Ngcukayitobi goes on to poke holes in the application of the contentious ANC Step Aside policy, of which the implementation in the Eastern Cape he likens to animal farm. The letter details the case of Chris Hani Regional Chairperson, Lusanda Sizani and the inconsistent application of a policy that was meant to anchor the ANC’s renewal.
“The Provincial Integrity Commission (PIC) found that Cde Lusanda Sizani must be put on Step-Aside pending the finalisation of his court case. Post the outcomes of the PIC – I wrote to Comrade Sizani in line with standard practice in the EC that the recommendations of the PIC are not subject to review by the PEC but forthwith implemented after the PIC decision and reported to the PEC later for noting.”
Ngcukayitobi struggles to meet with national officials
Ngcukayitobi continues to request a meeting with national officials.

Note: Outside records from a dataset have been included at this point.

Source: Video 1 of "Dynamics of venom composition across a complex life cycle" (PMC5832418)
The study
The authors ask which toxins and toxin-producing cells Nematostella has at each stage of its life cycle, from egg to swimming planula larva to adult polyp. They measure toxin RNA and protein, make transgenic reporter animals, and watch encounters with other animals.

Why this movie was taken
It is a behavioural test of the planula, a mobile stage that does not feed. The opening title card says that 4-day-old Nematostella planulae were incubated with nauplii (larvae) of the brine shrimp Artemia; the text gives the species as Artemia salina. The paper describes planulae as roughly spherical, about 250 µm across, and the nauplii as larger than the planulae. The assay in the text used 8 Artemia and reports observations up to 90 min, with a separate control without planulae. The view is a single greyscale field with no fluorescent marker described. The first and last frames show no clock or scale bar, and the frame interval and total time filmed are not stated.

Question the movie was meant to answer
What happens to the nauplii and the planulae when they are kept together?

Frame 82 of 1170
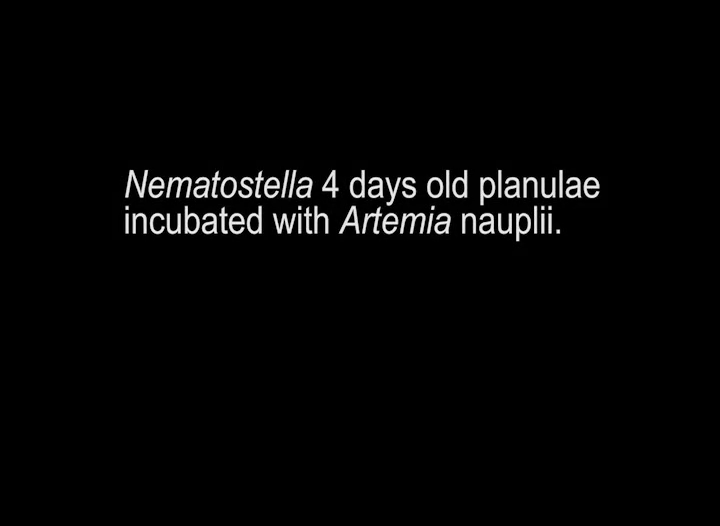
The system is an encounter between two larvae: the four-day-old planula of *Nematostella* and the nauplius of the brine shrimp *Artemia*. The planula is a ciliated, two-layered larva about 250 µm across that swims by ciliary beating and does not feed, living on maternal yolk. From other work, its ectoderm already carries nematocytes, whose capsules can fire a venom-loaded tubule within milliseconds of suitable mechanical and chemical stimulation, and gland cells that can secrete toxins. The nauplius is larger, wears a thin cuticle and rows itself with jerky strokes of its antennae, so its movement is a simple readout of neuromuscular health.

Because the planula does not feed, any harm it does to a nauplius would more likely serve defence than prey capture. The test is whether contact, or toxin released into the shared water, impairs the nauplii, and whether the planulae survive. Slowing, twitching or paralysis would fit envenomation, although exhaustion or poor conditions could look similar, hence the separate control without planulae.

Only the title card is visible so far, naming the two animals and the planula's age. It shows no larvae, so their starting health, swimming and contacts cannot yet be judged.

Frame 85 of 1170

“I must hasten to indicate that the NEC deployees intervened that the matter must be submitted to the PEC meeting for discussions after the presentation by the PIC. This didn’t take into account, previous practices in the EC and further amplified by the outcomes of the National General Council Resolutions on ‘Strengthening Ethical Conduct through Step-Aside Provisions’. I advised the PEC against the decision, given the seriousness of the case, how in the previous the PEC handled similar cases but nonetheless, the Chairperson summed up contrary to the advice.”
What emerges from Ngcukayitobi’s letter is not a series of isolated administrative lapses, but a coherent pattern in which ANC processes are applied selectively, systems are vulnerable to manipulation, and interventions occur in ways that favour certain outcomes.
Ngcukayitobi warns that the ANC may face a state of paralysis
Similar disputes are surfacing across the country, including in Vhembe and Peter Mokaba in Limpopo, Alfred Nzo, Joe Gqabi and WB Rubusana in the Eastern Cape, and Ekurhuleni in Gauteng. The letter fell short of accusing the Secretary General of manipulating the ANC processes for his own self-serving ends.
Ngcukayitobi warns that if nothing is done by Ramaphosa and his ANC national top brass, the former liberation movement faces a state of paralysis. “This intervention is therefore sought in order to secure a smooth, transparent, credible and democratic organisational processes that are free from tendencies of manipulation, gate keeping, that are fair and inclusive and beyond reproach.
“The ANC NEC must guard the Eastern Cape jealously as a critical base for renewal and stability. Allowing systemic dysfunction and constitutional overreach to persist would constitute a strategic error of National consequence.”